### Assignment
Among the entries that follow, the required portion opens with the line containing "In control cells, what" and closes with the line containing "Continued from: Frame 593, 16.50 h". Give that portion again exactly, and nothing else.

### Data provided
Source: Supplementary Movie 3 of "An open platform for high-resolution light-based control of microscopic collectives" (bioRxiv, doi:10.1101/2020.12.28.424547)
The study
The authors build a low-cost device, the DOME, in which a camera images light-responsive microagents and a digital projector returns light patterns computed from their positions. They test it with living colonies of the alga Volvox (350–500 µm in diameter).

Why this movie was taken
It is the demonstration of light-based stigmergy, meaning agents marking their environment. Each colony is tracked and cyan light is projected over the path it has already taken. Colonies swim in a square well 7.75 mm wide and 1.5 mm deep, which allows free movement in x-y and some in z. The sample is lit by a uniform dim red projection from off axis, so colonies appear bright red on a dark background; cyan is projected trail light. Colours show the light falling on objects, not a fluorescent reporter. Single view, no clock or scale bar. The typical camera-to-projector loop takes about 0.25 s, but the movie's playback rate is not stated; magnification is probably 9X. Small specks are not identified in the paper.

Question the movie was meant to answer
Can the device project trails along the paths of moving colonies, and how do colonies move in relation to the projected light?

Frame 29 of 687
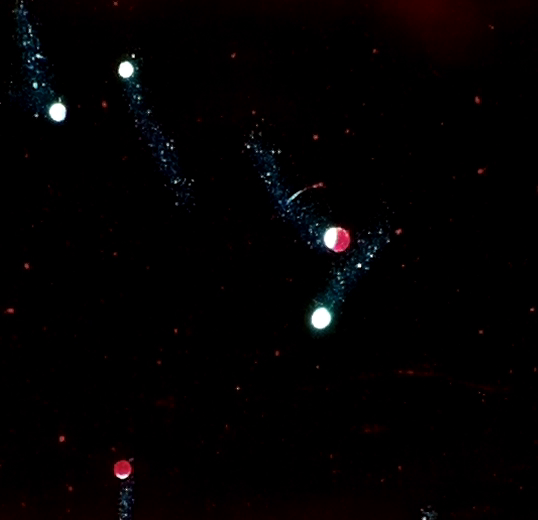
Each disc is a living Volvox colony: a sphere of extracellular matrix whose surface carries hundreds to thousands of somatic cells, each with two flagella. In Volvox generally, the flagella beat in a coordinated way that drives the colony forward while it spins about its anterior–posterior axis. No central controller steers it. Each somatic cell senses light through its eyespot and channelrhodopsins, which respond to blue-green and hardly to red, and changes its own beating. Because rotation carries cells in and out of the light, these local changes can turn the whole colony.

The red illumination should therefore reveal colonies with little photostimulation, while the cyan trails are a potential signal. They stand in for a chemical mark, and the experiment asks whether they follow each swimmer and whether colonies move differently around them.

Marking began around frame 5, and five colonies now each end a trail. The upper-left one has crossed a mark left by a colony that already swam out. The large colony near the centre is lit only on its rear half and a lower one only at its rim, probably because they outrun the projection. Flagellar thrust already differs between lit colonies. A small colony near the top lost nearly all its speed within about six frames as light covered it, and is still halted, whereas a fully lit neighbour right of centre lost under a fifth.

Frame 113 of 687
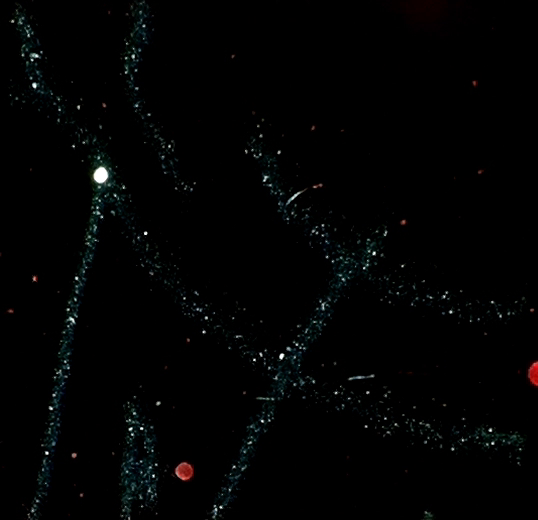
Colonies answer trail light very unequally, from no visible change to near-arrest. The half-lit colony near the centre crossed a neighbour's trail, briefly fully lit, without slowing, then left. The colony from the upper left later crossed that same trail and kept its speed and gentle curve. The neighbour itself swam down steadily, fully lit most of the way. By contrast, the small colony near the top paused twice while lit. A lower colony stopped within about six frames as light covered it, rested about 20 frames, restarted still lit, doubled back beside its own trail, paused again and is now swimming off unlit.

Projection lag can explain part of the pairing, since a fast colony outruns its mark and a stopped one is caught up. A newcomer from the lower left is harder to explain that way: it was lit from about frame 91, swam on, and stopped only about 16 frames later, on reaching an older trail.

In other Volvox work, sudden light cuts swimming to 35–45% within a second, with recovery in 3–4 s (PMC2920248). In the study's motion-control movie, pulsed colonies likewise drop to about 40% while unpulsed neighbours hold speed. Light-slowing is therefore plausible here, but arrests this complete and long may have another cause. A large unlit colony is entering from the right.

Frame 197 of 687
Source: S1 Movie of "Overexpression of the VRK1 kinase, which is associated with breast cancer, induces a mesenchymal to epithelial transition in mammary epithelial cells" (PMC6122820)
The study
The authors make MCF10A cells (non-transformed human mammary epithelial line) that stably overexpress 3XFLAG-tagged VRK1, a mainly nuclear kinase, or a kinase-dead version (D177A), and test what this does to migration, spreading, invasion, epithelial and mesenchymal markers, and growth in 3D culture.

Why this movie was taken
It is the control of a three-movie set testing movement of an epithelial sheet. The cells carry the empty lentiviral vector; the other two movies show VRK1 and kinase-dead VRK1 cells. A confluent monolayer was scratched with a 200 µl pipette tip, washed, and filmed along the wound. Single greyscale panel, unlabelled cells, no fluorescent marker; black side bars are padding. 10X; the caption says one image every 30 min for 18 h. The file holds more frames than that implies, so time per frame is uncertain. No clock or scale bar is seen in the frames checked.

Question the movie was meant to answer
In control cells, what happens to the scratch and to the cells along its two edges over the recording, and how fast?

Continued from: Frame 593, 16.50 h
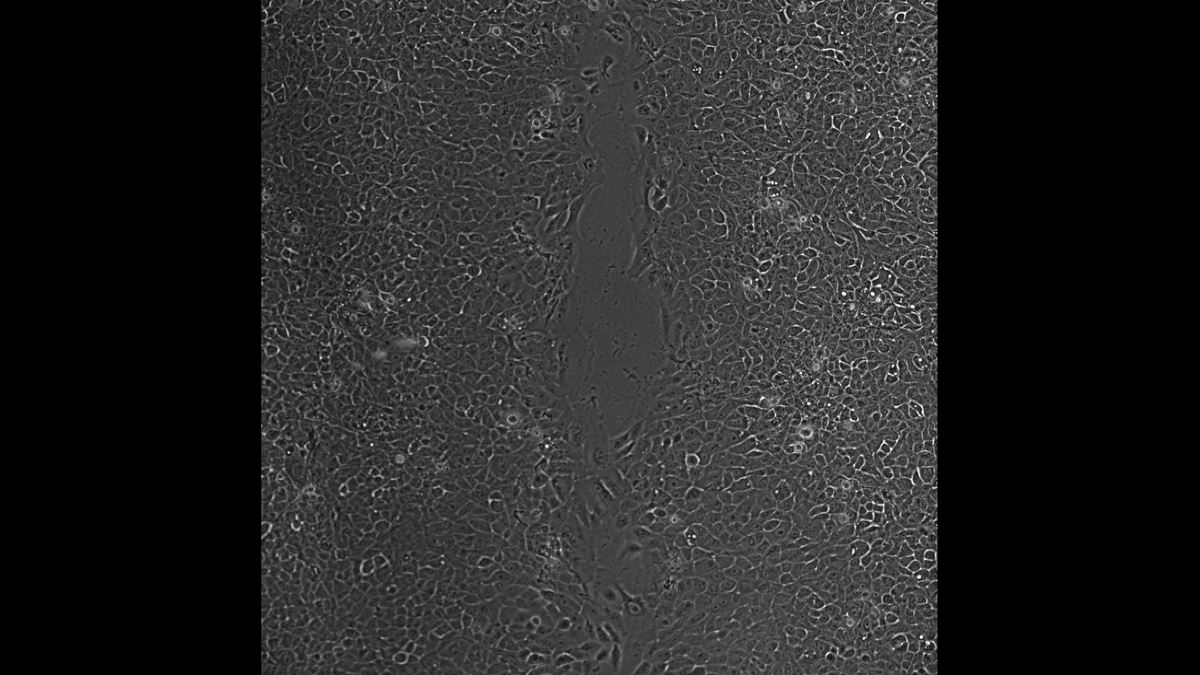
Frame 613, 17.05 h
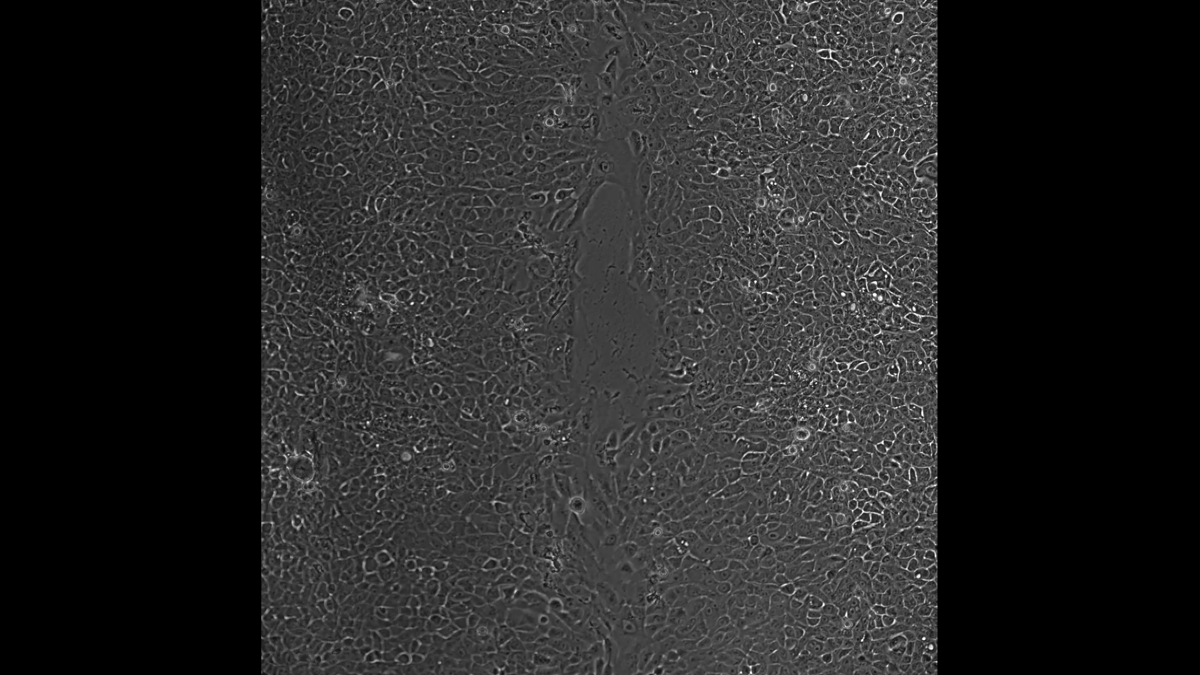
The sheets have now joined, or nearly so, across the upper wound too, leaving one enclosed pocket along roughly a third of the wound's length. Well over nine tenths of the original gap is probably covered. Cells of the left front drove much of this. By the first update, a compact left-edge cell had moved forward with a broad skirt, probably a lamellipodium, whose curved rim now caps the pocket, and left-front cytoplasm above it has met the right margin. The detached cell lies higher, among angular cells bridging the top of the wound, and may be integrating there, although junctions are unresolved and cytoplasm this thin could hide small spaces. In the lower wound, the last visible floor fragments are covered.

The pocket's lower end fills as cells spread up from the bridge, while its middle narrows by about 15%, again suggesting that crawling outweighs any purse-string.

The bright-rimmed ovals on the right margin were down to one at the first update and gone by the second, through re-spreading or division. A round, haloed cell newly sits in the healed lower region, mitotic or detaching. Deep in the left bank, a large rounded structure, perhaps a swollen or vacuolated cell, persists through both updates.

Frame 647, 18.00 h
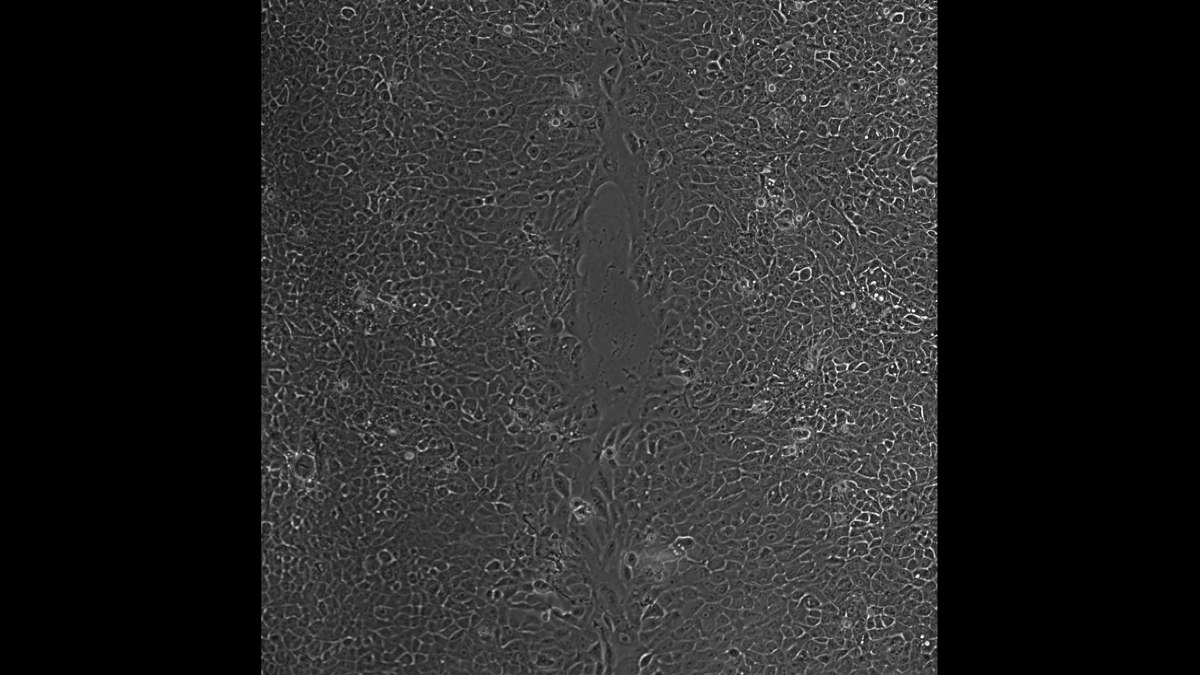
The joined sheets remain connected, and the enclosed pocket is shrinking mostly from its sides, in one visible update. Its middle narrows by roughly 15–25%, while the curved upper rim laid down by the left-front cell hardly moves. A purse-string would be expected to draw in the whole rim, so this uneven advance again favours local crawling. On the left, a newly distinct angular edge cell sits behind a low skirt, probably a lamellipodium, and a small rounded skirt bulges in higher up.

In the healed lower region, the round, haloed cell has become bright and irregular. It could be dividing, blebbing or detaching, as no clear daughters are seen. Two more rounded cells have appeared along the seam, with cause equally uncertain, while spindle neighbours still lie along it, so the seam has not yet regained cobblestone packing.

By the nominal 18 h, then, control cells have covered about 95% of the wound without fully closing it, largely through cohesive spreading and crawling. A few probable divisions were seen along the way, but their share of the closure is unmeasured.

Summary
MCF10A cells close a scratch by spreading and crawling as a largely cohesive sheet. Edge cells probably use actin-rich lamellipodia and new adhesions for traction while junctions couple them to the rows behind, although no molecule was imaged. At 0 h the torn margins were still recoiled. By 1.5 h they had flattened and extended thin skirts, the most distinct halfway down the left margin. Until about 5.5 h both fronts crept forward mainly by edge spreading, while a slow drift toward the wound spread back through the left bank; deep rows on the right at first slid outward and then turned. By 6–7 h cells across both banks drifted toward the wound, fastest near the edge. From about 8 h local leaders formed: a finger at the site of the early left skirt, and stretched, tethered cells on the right. The leaders met midway at about 14–15 h, and the pocket below closed between 16.5 and 17 h. The upper gap was nearly bridged by 17 h. At 18 h one enclosed pocket remained, and elongated cells along parts of the seam showed that cobblestone packing was not fully restored.

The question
In control cells the scratch nearly closes, with both edges advancing mainly as connected sheets and only a few cells separating. About 15–20% of the original gap was covered at 5.5 h, about 40% at 9.5 h, just over three quarters at 14 h and about 95% at 18 h. Closure therefore ran at roughly 3% of the original gap per hour to 5.5 h, 6% to 9.5 h and 8% to 14 h, then slowed to about 4–5% as little gap was left. The rate is only partly answered. The file holds 36 distinct images, which at the stated 30 min puts the last at 17.5 h, so labels can run up to half an hour ahead, and no scale allows µm/h. A few probable divisions were seen, but migration cannot be separated from proliferation, and this control alone cannot show VRK1's effect.

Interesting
First, a cell pulled away from the upper right front (about 14–15 h), crossed most of the gap, alternated between compact and spread shapes, and ended among cells bridging the top of the wound. Cohesion may be reversible. I am fairly sure of the path, unsure of its junctions. The rim capping the last pocket came from a different cell, of the left front. Mosaic membrane labelling with E-cadherin–GFP would test this.

Second, drift toward the wound reached deeper rows over about six hours, before closure was fastest. Coordinated motion spreading backward from the edge is known from other wounded sheets (PMC4109844). Junctional pull, ERK waves or proliferation could drive it here. I am confident of the order, not the cause. Velocimetry with an ERK reporter, with and without mitotic inhibition or E-cadherin blockade, would separate these.

Third, floor fragments mostly vanish from view once cells cover them, while dark, crinkled clumps ride within both banks toward the seam. The left clumps were at the margin within the first hours, so they are probably wound debris carried by the sheet, perhaps with gathered fragments added, and some "dark edge bodies" may have been such debris. Confidence is low on what the clumps are. Labelling the debris and using confocal imaging would test it.

### Written response
In control cells, what happens to the scratch and to the cells along its two edges over the recording, and how fast?

Continued from: Frame 593, 16.50 h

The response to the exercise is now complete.